Pour rappel, la France était à la fin du quatrième trimestre 2024 le pays qui détenait le troisième taux d'endettement public rapporté au PIB le plus élevé, derrière la Grèce (153,6% à fin 2024) et l'Italie (135,3%). Mais ces deux pays sont dans la phase descendante. La Grèce est passée depuis 2021 de plus de 197% à 153,6%. L'Italie, de son côté, a vu son ratio d'endettement fondre de 10 points sur la même période, de 145,7% à 135,3%. La France, elle, a vu le sien enfler en 2024 et en 2025.
"Une grosse partie de cet écart (de taux à 5 ans) vient de la perception de l'Italie par les marchés qui s'est améliorée", confirme sur BFM Business Dorothée Rouzet, cheffe économiste de la direction générale du Trésor. Elle rappelle en effet que l'Italie a connu un "rebond économique post-Covid assez fort, facilité par les fonds européens" et que le pays est parvenu à baisser son déficit: "C’était plus de 7% du PIB en 2023, c’était 3,4% l’année dernière". Enfin, "ils dégagent aussi un excédent primaire sur leur budget. C'est le seul pays du G7 qui le fait, et puis ils ont plus de stabilité politique qu’auparavant", relève l'économiste.
"Stratégie de communication"
"Je ne pense pas qu'il faille s'inquiéter (de cet écart de taux). Le fait que l'Italie aille mieux est une très bonne nouvelle", abonde Xavier Timbeau, directeur principal de l'OFCE. Même constat de la part de Jean-Marc Daniel, professeur à l'ESCP et éditorialiste BFM Business. Lui juge que l'alerte d'Éric Lombard ressemble avant tout à "une stratégie de communication", une manière de créer un électrochoc dans l'opinion avec "le symbole de l'Italie qu'on a présenté régulièrement comme le mauvais élève de l'Europe, l'achétype du Club Med. Mais l'Italie est maintenant plus performante que nous".
"C'est aussi une façon de dire aux Français: ‘Il va falloir se ressaisir, réveillez-vous, la situation est beaucoup plus grave que ce que vous ne pensez'", estime l'économiste.

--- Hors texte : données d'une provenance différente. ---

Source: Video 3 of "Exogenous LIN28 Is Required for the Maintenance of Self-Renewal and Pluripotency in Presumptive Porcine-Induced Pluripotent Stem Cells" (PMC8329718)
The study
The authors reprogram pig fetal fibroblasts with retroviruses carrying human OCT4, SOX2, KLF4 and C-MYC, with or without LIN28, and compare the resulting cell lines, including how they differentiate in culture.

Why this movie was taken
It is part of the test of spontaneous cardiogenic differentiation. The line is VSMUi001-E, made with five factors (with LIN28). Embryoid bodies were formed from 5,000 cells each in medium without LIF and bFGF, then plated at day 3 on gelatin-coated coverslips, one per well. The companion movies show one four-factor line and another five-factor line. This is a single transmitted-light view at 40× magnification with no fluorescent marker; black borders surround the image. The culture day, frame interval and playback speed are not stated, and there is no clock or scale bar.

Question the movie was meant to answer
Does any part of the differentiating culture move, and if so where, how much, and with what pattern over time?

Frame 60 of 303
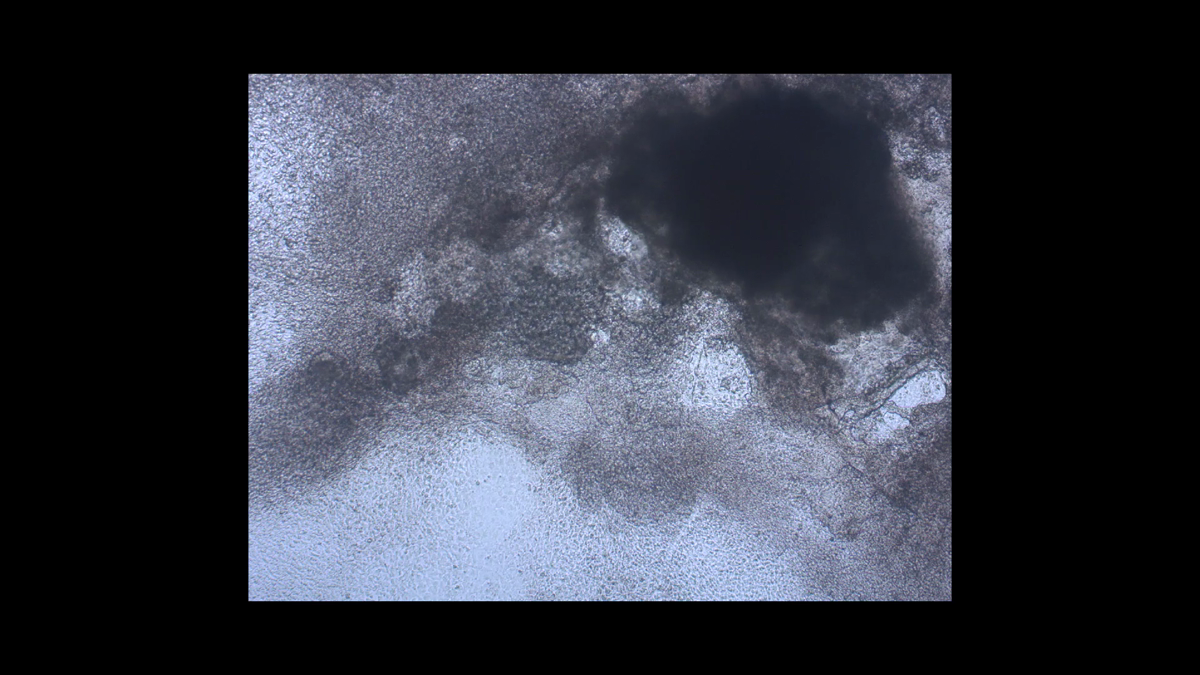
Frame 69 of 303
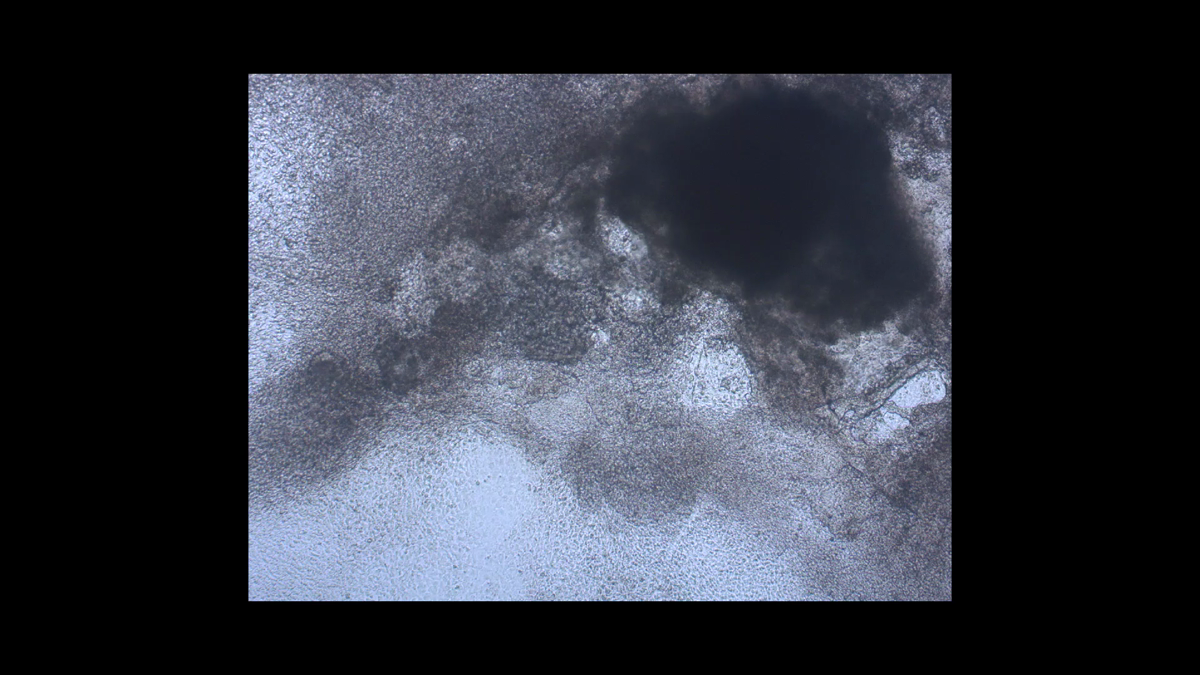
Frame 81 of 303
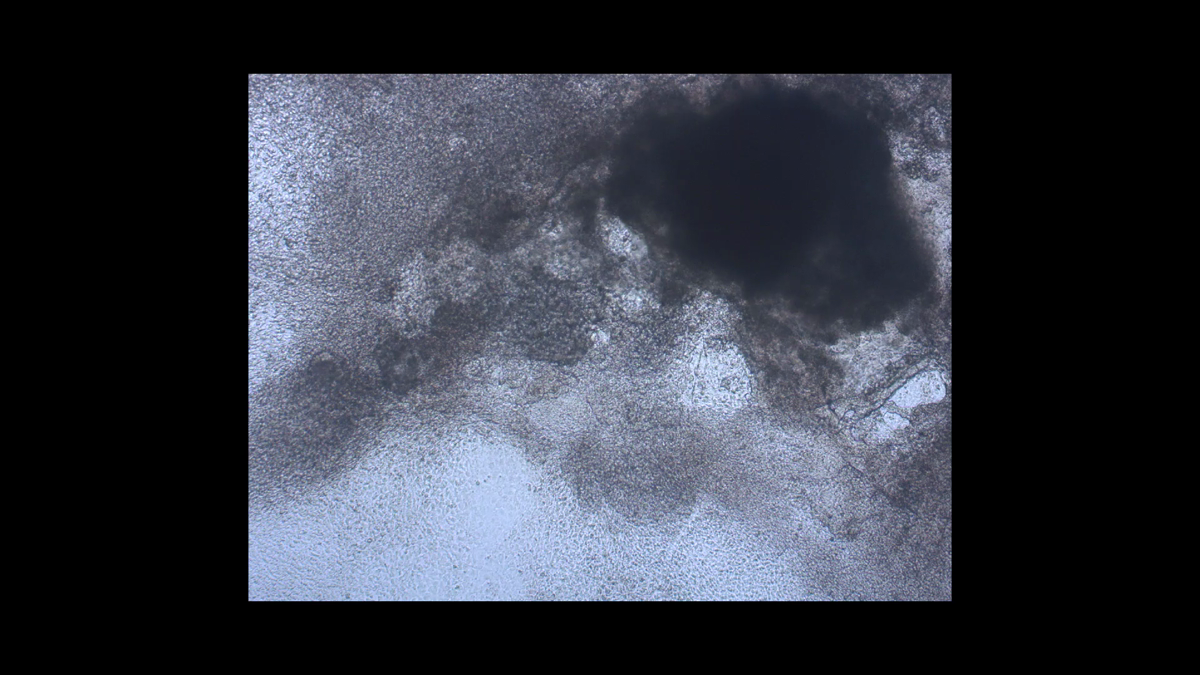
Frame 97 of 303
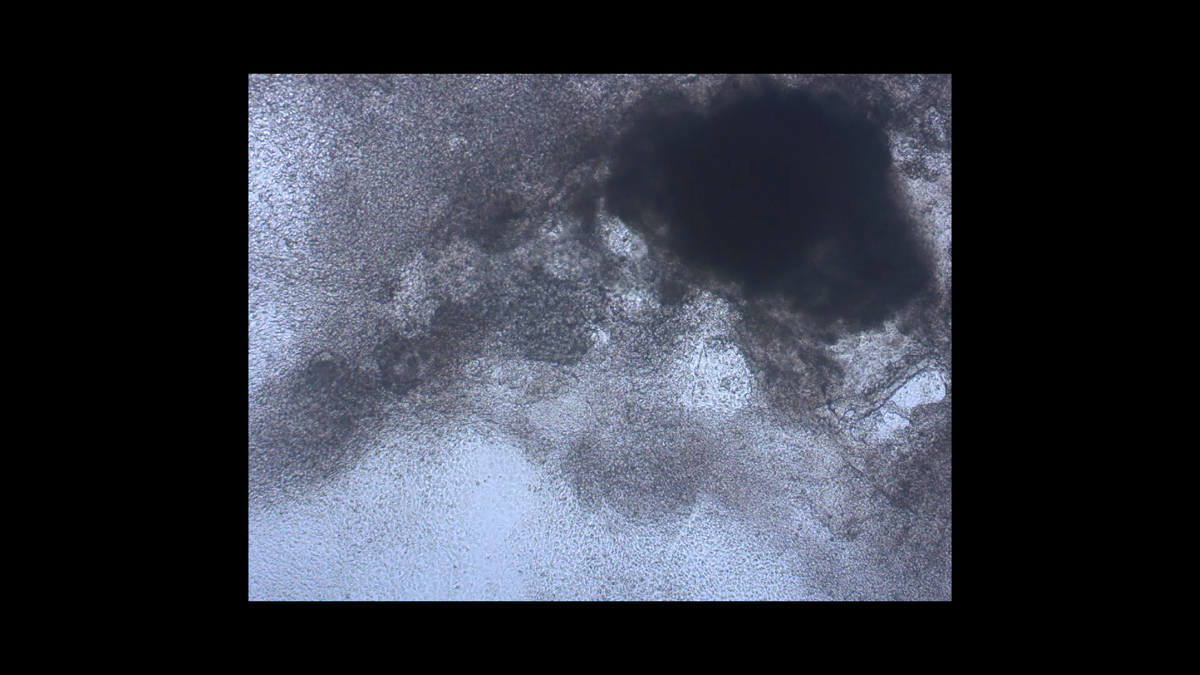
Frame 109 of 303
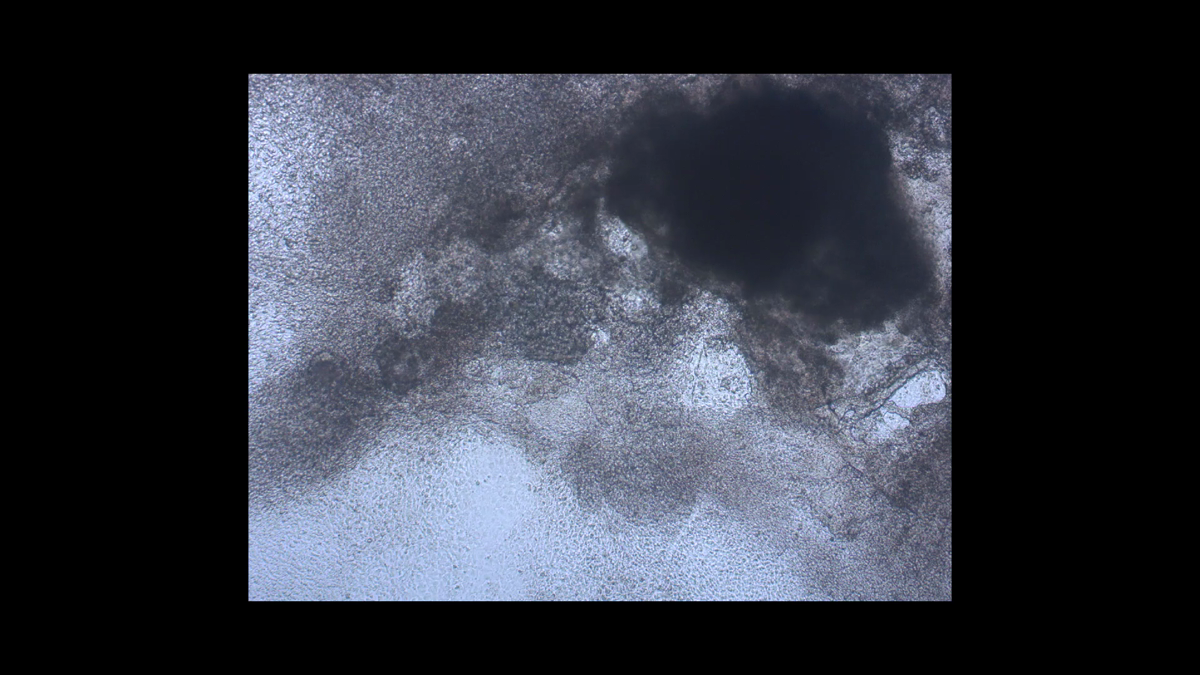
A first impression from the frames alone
The strip leads both contraction and relaxation, with a lag that may be a sizeable part of the cycle. When a beat is caught starting, the strip is ahead (frames 79, 145, faintly 283), and when caught ending, it is home first (55, 121, 157, 295). In beat 5 the strip is half displaced while the patch has barely moved; 12 frames later the strip is at rest and the patch still displaced. The lag is therefore under one or two image steps, but could be several frames of a cycle of about 34 over a short distance. In well-coupled heart muscle, excitation over such a distance normally takes a very small part of a beat. A lag this large would suggest slow, poorly coupled conduction in immature tissue, or different contraction kinetics or loads in two cell groups. A lag at the end larger than at the start would favour slower calcium removal or heavier load in the patch over pure conduction delay.

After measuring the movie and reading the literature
Beating pig tissue: one side starts, relaxes first
In a beating patch grown from pig stem cells, a strip on one side was ahead in both beats caught starting and let go before the neighbouring patch in all nine beats; similar patchy timing is already known in human stem-cell heart sheets.

The cause of this timing difference cannot be tested in this movie: there is no calcium, voltage, force or cell-type marker, and playback speed is unstated. What can be tested is the order of movement, and it holds.

The movie shows a new picture only about every six frames, so each beat of about 34 frames is sampled five or six times. I measured displacement by optical flow and gave each of nine beats its own start time. The strip was ahead in 2 of 2 beats caught starting (0.71 against 0.53 of full travel; 0.42 against 0.14) and nearer rest in 9 of 9 releases. Resting noise is 0.02-0.03. The faint third early start at frame 283 is within noise, and in beat 3 the patch core was already half displaced. Local shortening gives the same order in 2 of 2 onsets and 9 of 9 releases, so the difference is not simply motion handed on by neighbours, though active and passive shortening cannot be separated.

The reading needs correction. The onset lag is small, about half a frame (1-3% of the cycle), rests on two beats and doubles if beat 3 is left out. The release lag is about 2.4-2.7 frames (7-8%). The difference, 2.29 frames, has a 95% range of 1.53-3.18, and one shared delay fits worse. The patch's west edge starts last yet relaxes about with the strip. By the reader's own criterion this favours longer contraction in the core, from kinetics or load, plus a small activation delay. Against a simple wave, the zone between them shortens as early as the strip, though that signal is noisy. In the strip, intermediate pictures may be partly blended.

In movie 1 one area led in 8 of 8 sampled onsets and was clearly first home in 9 of 13 beats, with none reversed. In movie 2 the lead was seen in 4 of 6 onsets and 4 of 6 releases, but the other area also made extra movements, so the order there is looser and a plain delay remains possible.

The source paper outlines strip and patch as one beating area and gives no timing in the text, figures 6-7 or supplement viewed. The kind of finding is known: human iPSC sheets on rigid surfaces start nearly together but differ in contraction duration between neighbouring squares (PMC9299844). What is left is a single pig example. High-speed calcium or voltage imaging would separate delay from duration.

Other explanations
1. Slow, poorly coupled conduction as sole cause in this movie (about 10%); as part of the onset lag it is likely. For: strip first, west edge last. If playback is real time at 30 frames/s and the Fig 6A bar applies (about 1.6 um per pixel, my reading of), 240 um over the lag gives roughly 1.3 cm/s apparent mechanical speed (about 0.4-4). Pure mouse stem-cell strands conduct at 5.5 +/- 1.5 cm/s (PMC4585316). Against: a single delay fails. Untested: voltage or calcium.

2. Passive mechanics, patch held or pulled by neighbours (about 15% as main cause). For: both sides converge on a still line near x = 585, with stretching zones beside the core. Against: the core itself shortens (-0.032) and stays short after the strip has relaxed in 9 of 9 beats. Active and passive shortening cannot be separated here.

3. Recording artefact (about 5%). Against: row-matched regions keep the order; a column-wise scan should delay onset and release alike. For: in the strip, partly moved pictures match a blend of two states as well as or better than a shifted one (frame 84 error 7.76 vs 10.95), so exposure averaging or frame mixing is possible there; core pictures favour movement. Averaging over time would not by itself reverse or create order between regions.

4. Independent foci: not supported here (one-to-one in 9 of 9); possible in movie 2, where the top area shows extra movements.

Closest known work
Nearest: PMC9299844 (opened in passages): human iPSC heart monolayers on glass or plastic; start times nearly synchronous (10-90% spread 38 ms), contraction duration much more variable (150 ms), neighbouring squares differing despite identical action potentials; attributed to heterogeneity on a rigid surface. Same: small onset spread, larger duration/release spread. Different: pig cells, plated embryoid body, no electrical recording. Left as new: only a pig example, one strip-patch pair.

PMC7511828 (opened in passages): contraction starts at several sites not following electrical order; relaxation begins centrally, with passive stretch suggested. Same: contraction and relaxation follow different spatial orders. Different: here the core relaxes last.

PMC4585316 (opened in passages): slow, heterogeneous conduction in mouse stem-cell strands, measured electrically; here only motion is seen.

PMC5805275 (not opened): motion-analysis tool.

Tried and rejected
Intensity principal components gave the same order but understate core motion, so optical flow replaced them. Folding at one fixed period smeared beats because intervals vary. One shared delay for onset and release was tested and fits worse. Blend-versus-movement did not support true intermediate positions in the strip. First movie-1 fit returned nothing; the simpler rerun has no error bars and had a drifting baseline, so the per-beat count with local baseline replaces its numbers. Lead at frame 283: within noise. Two searches on pig iPSC heart timing found nothing specific.

Il ne faut pas pour autant éluder les faiblesses françaises qui ont aussi un impact sur l'évolution du taux des OAT. "La perception de la France s'est plutôt dégradée et cela compte aussi", reconnaît Dorothée Rouzet. "On avait une sorte de capital confiance liée à notre stabilité politique et institutionnelle historique qui s’est un peu érodé depuis la dissolution. Et puis il y a les déficits structurellement élevés, donc la France est un peu moins attractive", conclut-elle.
Fin juin, la banque Barclays mettait encore en garde contre les "signaux négatifs" en France, en particulier l'instabilité politique et la morisité de l'activité économique qui pourraient à nouveau tirer les rendements de l'OAT à la hausse: "Si nous ne prévoyons pas une répétition des tensions de l'été dernier, car il est peu probable que le président Macron convoque de nouvelles élections anticipées (...), nous pensons que la faiblesse des perspectives macroéconomiques (...) et les négociations budgétaires potentiellement délicates pourraient justifier une prime de risque plus élevée", écrivait la banque.